Much has been said about dairy cattle show ethics over the years (Read more – The Code: The Unwritten Rules of Dairy Cattle Show Ethics), as well as the ethics of those breeding and marketing top genetic animals (Read more – Business Ethics and Marketing Dairy Cattle and Has Genomics Knocked Out Hot House Herds?) and also  dairy cattle photography ethics (Read more – Dairy Cattle Photography: Ethics and Copyright and Has Photo Enhancement Gone Too Far?).  People feel very strong on both sides of this argument.  Others simply wish to enjoy cattle shows without having to think about the ethics, politics, economics (Read more – RF Goldwyn Hailey: Cash Cow or Cash Hog) and social issues.

Show Ethics and Major Sports They Have a Very Similar Past

The one thing that caught my attention was how for the most part show ethics have mirrored those of the cycling world as well as most other major North American pro sports.  Baseball, Football, Basketball and Hockey (yes we are Canadian so we have to acknowledge Hockey) as well as cycling have all gone through major transformation in their perspective on performance enhancing drugs.

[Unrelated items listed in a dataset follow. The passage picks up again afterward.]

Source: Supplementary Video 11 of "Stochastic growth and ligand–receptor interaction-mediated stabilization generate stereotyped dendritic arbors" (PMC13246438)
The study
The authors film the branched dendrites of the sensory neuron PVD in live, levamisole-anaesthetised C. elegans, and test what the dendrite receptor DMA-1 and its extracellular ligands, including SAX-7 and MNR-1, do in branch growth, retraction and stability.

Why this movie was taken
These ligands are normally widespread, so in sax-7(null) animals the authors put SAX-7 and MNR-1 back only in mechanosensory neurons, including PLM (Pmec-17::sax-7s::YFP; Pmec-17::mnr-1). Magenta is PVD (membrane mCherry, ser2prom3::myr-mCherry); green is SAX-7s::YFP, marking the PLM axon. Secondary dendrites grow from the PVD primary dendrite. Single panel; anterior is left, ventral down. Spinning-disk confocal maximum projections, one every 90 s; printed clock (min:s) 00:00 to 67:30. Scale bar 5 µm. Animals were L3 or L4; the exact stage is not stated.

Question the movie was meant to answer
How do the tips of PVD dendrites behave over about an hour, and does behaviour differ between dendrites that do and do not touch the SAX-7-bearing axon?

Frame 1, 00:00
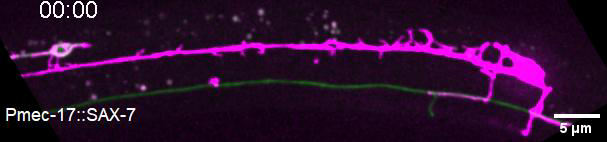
PVD is a sensory neuron that normally covers the body wall with menorah-shaped dendrites. In earlier work, its receptor DMA-1 reads a complex of SAX-7 and MNR-1 on the epidermis plus muscle-derived LECT-2, and signals to actin to support branching. Here the skin lacks SAX-7, and touch neurons carry SAX-7 and MNR-1 instead, so the PLM axon offers PVD a narrow track. The movie can therefore compare, within one cell, tips that touch ligand with tips that do not.

At the start, the PVD soma lies posteriorly and sends its primary dendrite anteriorly, roughly parallel to the SAX-7s::YFP-marked PLM axon. Most of the primary bears only short stubs, mainly not reaching PLM, and no menorahs are visible. Near the soma, one branch has dropped to the axon and turned anteriorly along it, its tip just past a small ventral PLM branch. A second process leaves the posterior soma, meets PLM and follows it posteriorly, while a limb continues ventrally past it; that limb may be PVD's own axon. Far anteriorly, thin strands already join the primary to a second SAX-7s::YFP-positive soma, probably another touch neuron, whose outline also carries mCherry. Contact with ligand-bearing cells thus already coincides with longer or linked branches, but one frame cannot tell whether ligand speeds extension, prevents retraction or both. An mCherry-positive spot farther anterior on PLM has no visible connection to PVD.

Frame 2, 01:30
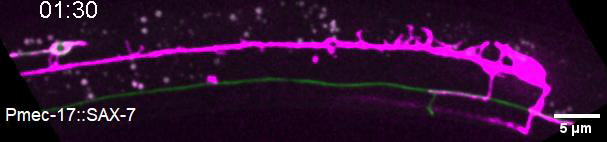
PVD's short, unattached branches are already turning over, while its branch on PLM holds its ground. Within 90 s, several ventral stubs on the middle of the primary dendrite shorten or disappear, and dorsal stubs appear or lengthen, one well anterior and others nearer the soma. The branch running anteriorly along the SAX-7s::YFP axon still ends next to the small ventral PLM branch, with no clear gain or loss. Stub tips are probably probing with actin-driven extension and then withdrawing for lack of DMA-1 ligand, but a small focus change could hide or reveal some of them, so this is only a first hint.

Such a change does seem to have occurred: the limb passing ventral to PLM now shows a faint, blurred process running anteriorly for more than 10 µm, far too much to have grown in 90 s. Its ventral turn and anterior course strengthen the reading that it is PVD's axon, which normally enters the ventral nerve cord.

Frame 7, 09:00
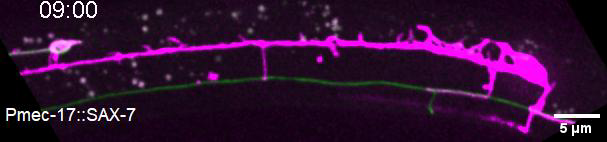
PVD has sent a new ventral branch across to PLM. From a stub of about half a micrometre on the middle of the primary dendrite at 04:30, it is about 1.5 µm long at 06:00 and reaches the SAX-7s::YFP axon by 07:30, gaining roughly 3 µm in 3 min, with the second interval the faster (about 1.4 µm/min). This fast growth came before any visible contact, so axon-bound SAX-7 is not needed to start or drive a branch outward. In other work, DMA-1 that cannot bind its ligands still drives disordered outgrowth through actin regulators (PMC12680191), so that ligand-free mode is a likely engine here, although a diffusible cue cannot be excluded.

At 09:00 the tip is still on PLM and has neither crossed it nor clearly turned along it. That pause could reflect DMA-1 engaging SAX-7/MNR-1, but one interval of holding is too little to show stabilisation.

Dorsal stubs off the axon keep remodelling: one just anterior to the new branch lasts several minutes, then is lost by 09:00. The older PLM-aligned branch keeps its tip position, while its stem shows a small new bud just short of the axon.

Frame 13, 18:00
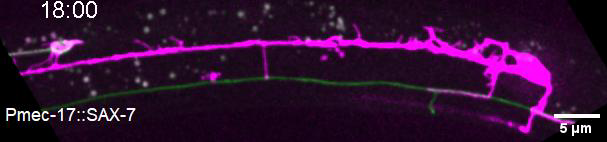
PVD's new ventral branch is holding on the SAX-7s::YFP axon while its unattached tips keep growing and shrinking. Since reaching PLM at 07:30 it has stayed attached for more than 10 min. Its foot spreads along the axon, slightly posteriorly at 10:30 and then anteriorly, to roughly 1.5 µm at 12:00-13:30, but it is back to a point by 16:30. Its fast outgrowth therefore stopped once it met PLM, which fits DMA-1 engaging SAX-7/MNR-1 to suppress retraction of the branch, while elongation along the track has so far been brief and reversible.

Away from PLM, an anterior dorsal stub puts out a thin arm a couple of micrometres long by 10:30, sits beside a second arm by 13:30, and is short again by 18:00. Another dorsal stub nearer the soma lengthens and persists, so lack of axon contact does not mean immediate loss. On the older PLM-aligned branch, the bud seen at 09:00 disappears and others form higher on the stem, but its tip stays put. Stability thus seems local to the ligand-contacting tip, with actin-driven protrusion probably continuing elsewhere in the same branch.

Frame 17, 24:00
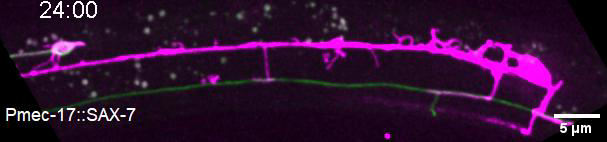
PVD's new ventral branch has begun to spread along PLM again, about 13 min after first touching it. Its foot widens from 21:00, first slightly posteriorly, then anteriorly, and by 24:00 membrane mCherry overlaps SAX-7s::YFP for about 2.5 µm in total, mostly anterior to the stem, making a lopsided T. So contact can be followed by growth along the track, slower than the earlier crossing. Spreading both ways suggests the axon acts as a permissive, adhesive surface for DMA-1 rather than a directional signal, though the earlier spread here did not last.

Off the axon, PVD keeps turning over its tips. The two anterior dorsal stubs and a mid-primary dorsal one collapse by about 22:30. Posterior to the attached branch, one thin ventral branch appears by 22:30 and persists, and another about 2 µm long appears between 22:30 and 24:00, neither touching PLM, while a spike grows from the posterior limb near the soma. The older PLM-aligned branch loses the buds on its stem yet keeps its tip, supporting local stabilisation at ligand contact.

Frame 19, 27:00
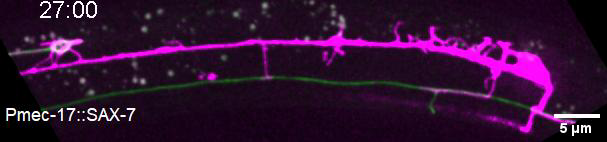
PVD keeps withdrawing unattached tips, while its older branch on PLM stays in place. The roughly 2 µm ventral branch that had appeared by 24:00 is a nub at 25:30 and gone by 27:00, and the spike near the soma collapses too. Dorsal tips keep probing: one spike peaks at 25:30 then shortens, while another extends about 2 µm by 27:00.

The older branch's tip remains about 1 µm past PLM's small ventral branch, shifting by no more than a few tenths of a micrometre, while its stem sprouts a twig off the axon. The newer branch stays attached, but its T-shaped foot narrows, mainly anteriorly, from about 2.5 to 1.3 µm. Ligand contact therefore permits partial retreat along the axon without detachment, probably because DMA-1 adhesion limits withdrawal.

Far anteriorly, a new strand joins the primary to the SAX-7s::YFP-positive soma by 25:30 and persists, posterior to the strands already linking them.

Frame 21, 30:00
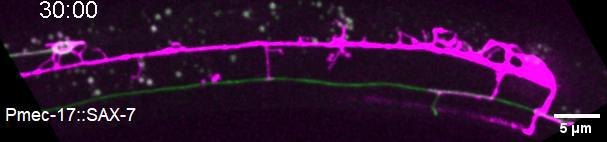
PVD is sending another ventral branch from its anterior primary dendrite while withdrawing a side twig from its stabilised branch near the soma. The new branch is about 1.5 µm long at 28:30 and nearly 3 µm by 30:00, with its tip bending anteriorly about 1.4 µm short of PLM. Its speed, close to 1 µm/min, resembles the earlier crossing, again without visible axon contact, supporting outgrowth that does not require contact with SAX-7.

On the older PLM-aligned branch, the stem twig shrinks to a nub and is gone by 30:00, yet the tip holds. The newer attached branch keeps its short foot on PLM while a twig of about 1.5 µm sprouts near its base. Attachment thus seems to protect the contacting tip without silencing the shaft.

Dorsally, the tall spike shortens as others form. Far anteriorly, the strand that reached the SAX-7s::YFP-positive soma at 25:30 gains a second limb to that cell's posterior process, while a free spike nearby curls toward it without visibly reaching it. Contact there could be stabilised by the same ligand, though overlap in projection could mimic contact.

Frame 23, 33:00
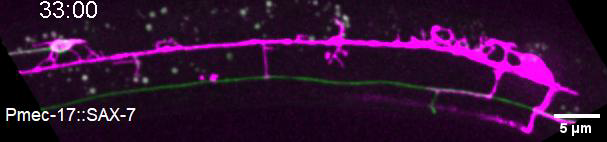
PVD keeps exploring from several places while both branches anterior to the soma hold on PLM. The anterior ventral branch has not carried its fast outgrowth through to contact: its tip stalls about 1.5 µm short of the SAX-7s::YFP axon, and the branch instead sends an anterior side arm from near its base, reaching roughly 2.4 µm by 33:00. Growth toward PLM therefore does not guarantee capture, which argues against strong long-range attraction and fits DMA-1 needing near-direct contact with its ligand.

The attached mid-primary branch keeps its foot on PLM as the twig near its base shrinks from about 1.7 µm to a nub, and the older PLM-aligned tip neither advances nor retreats. Off the axon, a forked ventral branch loses its anterior arm while a posterior one lengthens, a dorsal spike collapses, and a new posterior spike near the soma exceeds 2 µm.

At the SAX-7s::YFP-positive soma, the second limb is lost at 31:30, but by 33:00 the neighbouring free spike has lengthened and appears to join that cell's posterior process. The original strands also stay, so links there are replaced rather than simply dissolved.

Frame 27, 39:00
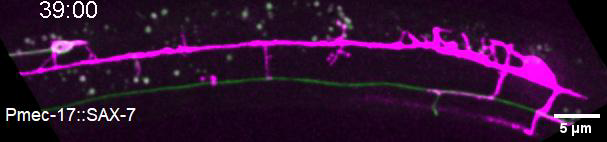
PVD keeps rebuilding its unattached dendrites while both branches on PLM hold. The anterior ventral branch, stalled short of SAX-7s::YFP, withdraws its side arm, clearly shorter by 34:30-36:00 and gone by 37:30. Its main shaft slips back by about 0.4 µm but stays, still without visible contact, so a branch lacking ligand can persist for minutes; contact may make retention more reliable rather than being strictly required.

The mid-primary branch keeps its narrow foot on PLM, now about half an hour after arriving, and loses the nub near its base. On the older branch, stem buds appear at 36:00 and are gone by 39:00 without its tip leaving the axon. This again suggests that DMA-1 engagement restrains retraction locally, while actin probably keeps driving protrusion along the stem.

Dorsally near the soma, a loop opens as its posterior limb withdraws, beside a spike that reaches about 2 µm and persists. New arms form just anterior to it, and an arch farther anterior collapses before a fresh spike rises nearby. At the SAX-7s::YFP-positive soma, the strand that arrived at 25:30 is lost by 37:30, so apparent contact with a ligand-bearing cell does not protect every link.

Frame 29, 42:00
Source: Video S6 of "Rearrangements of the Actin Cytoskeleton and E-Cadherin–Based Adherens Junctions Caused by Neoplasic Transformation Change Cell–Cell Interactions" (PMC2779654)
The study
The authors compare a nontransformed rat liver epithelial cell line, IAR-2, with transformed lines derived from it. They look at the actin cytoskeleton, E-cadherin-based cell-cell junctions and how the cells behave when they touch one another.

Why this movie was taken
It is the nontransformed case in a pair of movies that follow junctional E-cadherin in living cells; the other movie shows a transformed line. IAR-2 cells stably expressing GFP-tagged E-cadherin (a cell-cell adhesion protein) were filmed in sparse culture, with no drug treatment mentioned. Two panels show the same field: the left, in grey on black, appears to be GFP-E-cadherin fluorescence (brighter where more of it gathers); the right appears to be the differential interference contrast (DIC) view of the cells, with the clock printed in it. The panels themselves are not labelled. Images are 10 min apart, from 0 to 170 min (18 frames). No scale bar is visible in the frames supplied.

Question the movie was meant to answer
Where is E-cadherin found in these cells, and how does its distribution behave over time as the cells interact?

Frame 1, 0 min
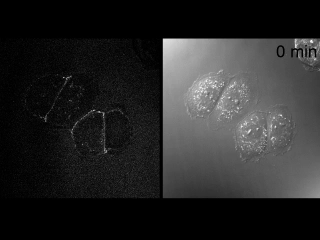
These IAR-2 cells are nontransformed liver epithelial cells, held together by E-cadherin. Its extracellular domains bind E-cadherin on the neighbour, while its tail connects through catenins to actin. In other epithelia, junctions persist even though their cadherin is continually delivered, clustered and endocytosed. The movie asks where GFP-E-cadherin gathers in living cells and whether that pattern holds as sparse cells spread, move and touch; a companion movie does the same for a transformed line.

At the start, the cells sit as two pairs, with part of another cell at the field's edge. Within each pair, E-cadherin is concentrated in a thin, continuous, nearly straight line that matches the cell boundary in DIC, so these junctions are already established. The signal is stronger where the junctions meet the free margins; cadherin often accumulates at the edges of contacts (PMC3722483). The lower-left cell's margin facing the upper pair is as bright as a junction, and a thin lamella from the upper pair's right-hand cell reaches most of it, so this is probably a young contact between pairs. Free margins are not empty, though: the lower-right cell carries a clear, weaker arc where it touches no neighbour, and the other cells carry faint, beaded ones. The lower-right arc lies slightly behind the lamella's edge, perhaps on the marginal actin bundle that related IAR cells have at free edges (PMC7140442). Scattered cytoplasmic puncta may be E-cadherin in transport vesicles.

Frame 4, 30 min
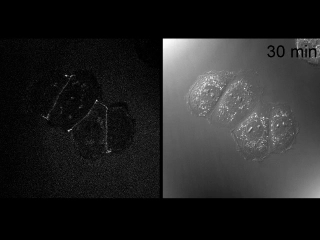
The two pairs are now joined as one four-cell group through a straight E-cadherin junction, which supports the earlier guess of an early contact between them. The lower-left cell's curved facing margin becomes angular by 10 min and nearly straight by 20 min, then changes little, with the upper pair's right-hand cell flush against it. The contact also lengthens toward the lower pair's own junction, while that junction's inner end advances toward the upper pair, making it about a tenth longer. Spreading lamellae probably bring more membrane into contact, where E-cadherin binding and clustering retain it. Straightening suggests line tension, perhaps from actomyosin coupled through catenins, though actin is not visible here.

E-cadherin is bright at the new junction's ends, as at the older ones. A short bent segment links its upper end to the lower pair's junction, but this is not yet a three-cell contact: the upper cell's edge stops at the bend, in both DIC and the cell's dark silhouette against the fluorescent medium, and open medium borders the segment. E-cadherin there lines the lower-left cell's still-free margin, next to the advancing neighbour. Both original junctions persist, while E-cadherin on several other free margins, including the lower-right cell's arc, looks fainter, consistent with retention at contacts.

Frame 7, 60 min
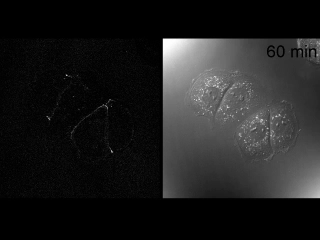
The upper pair's right-hand cell is now bridging the last gap and reaching the lower-right cell, so a three-cell vertex is forming. Its edge advances past the bend and closes the strip of open medium between 30 and 40 min, and the bent segment shortens as it is taken into the contact. A short E-cadherin line appears just beyond the meeting point by 40–50 min, and by 60 min forms a branch about a quarter as long as the lower pair's junction. E-cadherin therefore gathers along the new boundary within roughly 10–20 min of the cells meeting. The inter-pair junction now runs almost directly into the lower pair's junction.

At its other end, the contact loses its sharp, bright corner between 50 and 60 min and curves around the lower-left cell, continuing as a faint line. The neighbour's lamella may be extending the contact there, or slackening tension may let the edge round up; DIC does not settle it.

Both older junctions persist. Their middles dim, the lower pair's most, but cell-free medium beside the lower pair dims in nearly the same proportion, so much of this is an imaging change and says little about E-cadherin loss. Junction ends remain brighter than middles. Faint E-cadherin still lines the lower-right cell's free margin, so retention at contacts is not absolute.

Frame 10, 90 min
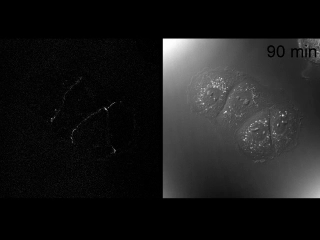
The upper pair's right-hand cell is now engaging both lower cells. The E-cadherin branch beyond the meeting point lengthens further, clearest at 80 and 90 min, and lines up with the inter-pair junction, while DIC shows the facing margins close together there. This strengthens the three-cell vertex reading: E-cadherin is probably being captured as their lamellae overlap. At the other end, E-cadherin strengthens along a short segment rounding the lower-left cell, favouring contact extension over simple slackening.

The older junctions diverge. The lower pair's becomes very faint mid-length by 90 min, keeping bright ends, but the cell-free medium beside it also falls to its lowest level so far, so this probably reflects imaging more than lost adhesion. The upper pair's instead becomes a clearer, beaded line between 70 and 80 min, just as the bright patches on its neighbouring upper margin disappear and the line extends to that margin. The medium beside this pair barely changes, so a local gain is plausible. E-cadherin may be redistributing from margin to contact, or the contact may have grown along the margin, but a focus shift could also contribute, and 10-min sampling cannot separate lateral flow from endocytosis and redelivery.

The separate cell at the field's edge now shows a forked process pointing toward the group; it does not reach it.

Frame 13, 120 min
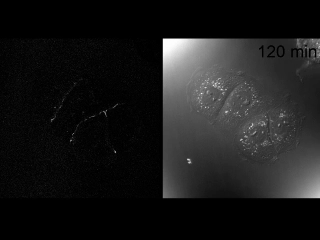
The four-cell group is still building its newest contact while keeping the others. The branch where the upper pair's right-hand cell meets the lower-right cell continues to lengthen and by 120 min is about half as long as the lower pair's junction, roughly twice its length at 60 min. Textured lamellae fill the gap there in DIC. The three-cell vertex meanwhile slides toward the lower pair, which slightly shortens the junction between the two lower cells. The upper cell is probably wedging in between them as its boundaries with both grow, or tension along the lower pair's junction is pulling the vertex in; neither force is visible.

Along the lower pair's junction, the middle brightens into a continuous line at 100 min, stays traceable at 110, and is faint again at 120. The cell-free medium beside it brightens and fades in step, so this is best read as shifting illumination or focus. Recovery does show that E-cadherin had not been lost there. Its ends stay brighter throughout.

The inter-pair junction keeps a smooth arc until 110 min, then looks straighter near the vertex with a bend around the lower-left cell, perhaps from changing tension. The lower-right cell's faint free-margin line fades toward noise, too weak to interpret.

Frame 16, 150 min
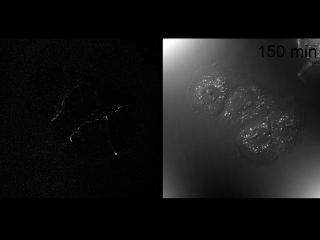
The four-cell group keeps its contacts but is still adjusting their shape. The inter-pair junction near the vertex shifts further toward the lower pair, and the three-cell vertex moves with it a little in each frame. The outer end of the lower pair's junction hardly moves after 130 min, so that junction shortens by about a tenth. The newest contact, between the upper pair's right-hand cell and the lower-right cell, has stopped lengthening. The upper cell is probably spreading against its neighbours, or tension is rebalancing at the vertex; without actin or force data, neither can be ruled out.

E-cadherin still marks every contact, but less continuously: the newest contact has a gap next to the vertex at 130 and 150 min, with a continuous line only at 140, and the inter-pair line is broken into dashes. At the opposite end of the inter-pair junction, the bend sharpens into a step and E-cadherin keeps a small hook around the lower-left cell. The lower pair's middle stays very faint, only slightly clearer at 140 min. The upper pair's junction becomes broader and more broken by 150 min. Its DIC groove softens too, so membrane overlap or a focus change is likelier than lost adhesion.

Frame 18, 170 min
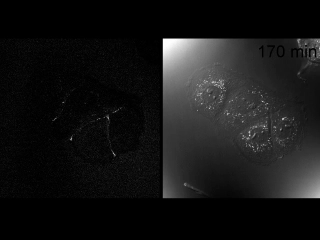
The four-cell group ends the movie still joined, with E-cadherin concentrated at its contacts. The lower pair's junction, barely traceable along its middle at 150 and 160 min, forms a continuous line from the vertex to its outer end at 170 min. The cell-free medium beside it brightens several-fold in the same frame, so this is probably a change of illumination or focus. The upper pair's junction fades to a thin, broken line as the medium near it darkens, and the cells stay apposed in DIC, so this is not evidence of lost adhesion either. The recovered line does show that E-cadherin was still present between the lower cells.

The vertex nearly stops drifting and keeps a compact, roughly triangular E-cadherin accumulation, as expected where three cells meet. The contact between the upper pair's right-hand cell and the lower-right cell remains, with a gap beside the vertex. The inter-pair junction is more broken than before, with dashes near the vertex, a diffuse middle and faint spots on the upper cell's side, perhaps because the membranes now overlap obliquely. At its far end, the hook condenses into a spot at 160 min as the adjoining kink smooths, perhaps through local tension or membrane retraction. Over 170 min these nontransformed cells formed two new contacts and kept their old ones.

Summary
Nontransformed IAR-2 cells adhere by binding E-cadherin on their neighbours; in other epithelia, catenins link it to actin while delivery and endocytosis renew it. At 0 min, each of two cell pairs already has a narrow E-cadherin junction, and the lower-left cell's bright facing margin probably marks a young contact between pairs. By 20–30 min that margin straightens and lengthens, joining the pairs into a four-cell group. The upper pair's right-hand cell then closes the remaining gap between 30 and 40 min and meets the lower-right cell: an E-cadherin branch appears there by 40–50 min and about doubles in length from 60 to 120 min, creating a three-cell vertex. From about 70 to 150 min the vertex slides toward the lower pair, whose own junction shortens, then settles. The lower pair's E-cadherin line dims and recovers, notably at 100 and 170 min, but cell-free medium beside it does the same. The upper pair's junction becomes curved, then broader and broken by 150 min, and the inter-pair line becomes broken late. No cells separate.

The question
GFP-E-cadherin gathers mainly in narrow lines along cell-cell boundaries, often brightest at junction ends and near the vertex. Free margins carry weaker, patchy arcs, clearest on the lower-right cell early on. As cells interact, E-cadherin lines the growing contact (0–30 min) and then a second new one (40–120 min), appearing within roughly 10–20 min of the cells meeting. Contacts persist to 170 min while their length and shape change. The movie answers location and persistence well. It says little about E-cadherin amount or turnover, because much of the brightness change is shared with the medium, and focus, bleaching and 10-min sampling hide the rest. One four-cell group cannot establish what is typical. In the companion movie of transformed cells, bright continuous outlines present at the start are broken or gone within about 80 min as cells rearrange, a clear contrast in pattern, though dimming affects that movie too.

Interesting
First, the lower pair's outer junction end stays much brighter than its middle, even when the middle nearly vanishes. Tension or local delivery may retain E-cadherin there; cadherin is often enriched at contact edges (PMC3722483). Membrane folding could also brighten it. The difference between end and middle is clear, but the middle's fading and recovery are probably imaging. FRAP at ends and middles, with a membrane marker and z-stacks, would separate these.

Second, the lower pair's junction grows by about a fifth until 40 min, as its inner end advances to meet the upper pair, then shortens by about a fifth from 60 to 150 min as the upper cell's contact with the lower-right cell doubles. The upper cell may be wedging between its neighbours, or the shrinking junction may pull the vertex. I am confident of the lengths, not of the force. Laser ablation with an actin reporter would test tension.

Third, DIC-bright granules become more tightly ringed around the nucleus, from about 90 min in the upper-left cell and most clearly by 160–170 min in the lower-left, while the outer cytoplasm clears. Organelles may be gathering centrally, or flattening may expose clear lamella. Confidence is low to moderate; organelle markers, cell-height measurements and microtubule disruption would distinguish these.

At one time, using illegal drugs or doing unethical practices was seen as a necessary evil in order to compete at the top level.  As Armstrong says the need to take banned substances was like saying “we have to have air in our tires and we have to have water in our bottles.”  Well, in the show scene, at one time, it was pretty much the same.  For the most part in order to compete at the highest level (there are exceptions) you needed to push the limits in order to win the prize.

Villains or Lambs to the Slaughter?

Lance Armstrong is to cycling what Jose Canseco is to Baseball (Read more – The Big Bad Wolf of the Dairy Industry).  Both have been tagged as the poster child for their drug era.  Both sports want to put this dark time behind them.  The debate boils down to whether these two  are really the rare villain or are they  the greatest of their time who performed on the stage demanded  by the spectators  of that time?

It’s funny when Mark McGwire and Sammy Sosa were in pursuit of Roger Maris and his single season home run record, the world watched with great amazement.  Television broadcasts interrupted prime time shows to show a McGwire towering blast.  Previously, interruptions were restricted to an act of war or a Presidential address.  Similarly, everyone loved the great story of Armstrong’s seven Tour de France victories.  But now as the full story comes to light everyone looks back and labels them as horrible people, as evidenced by the treatment of Armstrong in the media, and how both McGwire and Sosa were shunned in the recent Hall of Fame voting.

Have Things Really Changed?

The question now becomes “Has the cheating stopped?  Or are those being tested just one step ahead of the testers?”  There has been great debate in the media whether baseball and the other major sports are really clean, or have the users found new and better ways to elude detection.  In the case of Armstrong, there was regular testing at the time but he was able to elude detection.  It was not until recently that new tests were developed that they were able to confirm his use, since they had his blood samples on file (Something the major pro-sports have not started until recently).  This has me thinking, has the show ring and the genetics market really cleaned up their act?  Or are they just staying one-step ahead?

The Bullvine Bottom Line

In the 90’s and early twenty first century, drug use in sports was so endemic that the moral culpability of individual players who start taking steroids after the use is widespread is much more ambiguous.  Much like the dairy cattle show scene in the late 80’s and early 90’s.  I am sure there are those that will tell you it never happened.  There are also those who will try to tell you that the Apollo Moon landing was a hoax or that there really were UFO’s recovered at Roswell.  Even better, that the Council on Dairy Cattle Breeding (CDCB) are controlled by the big A.I companies and they just want to beat the little guy down.  The major lesson is that you can’t waste your time pointing the finger at individuals but, instead, we need to keep working together to improve the industry as a whole.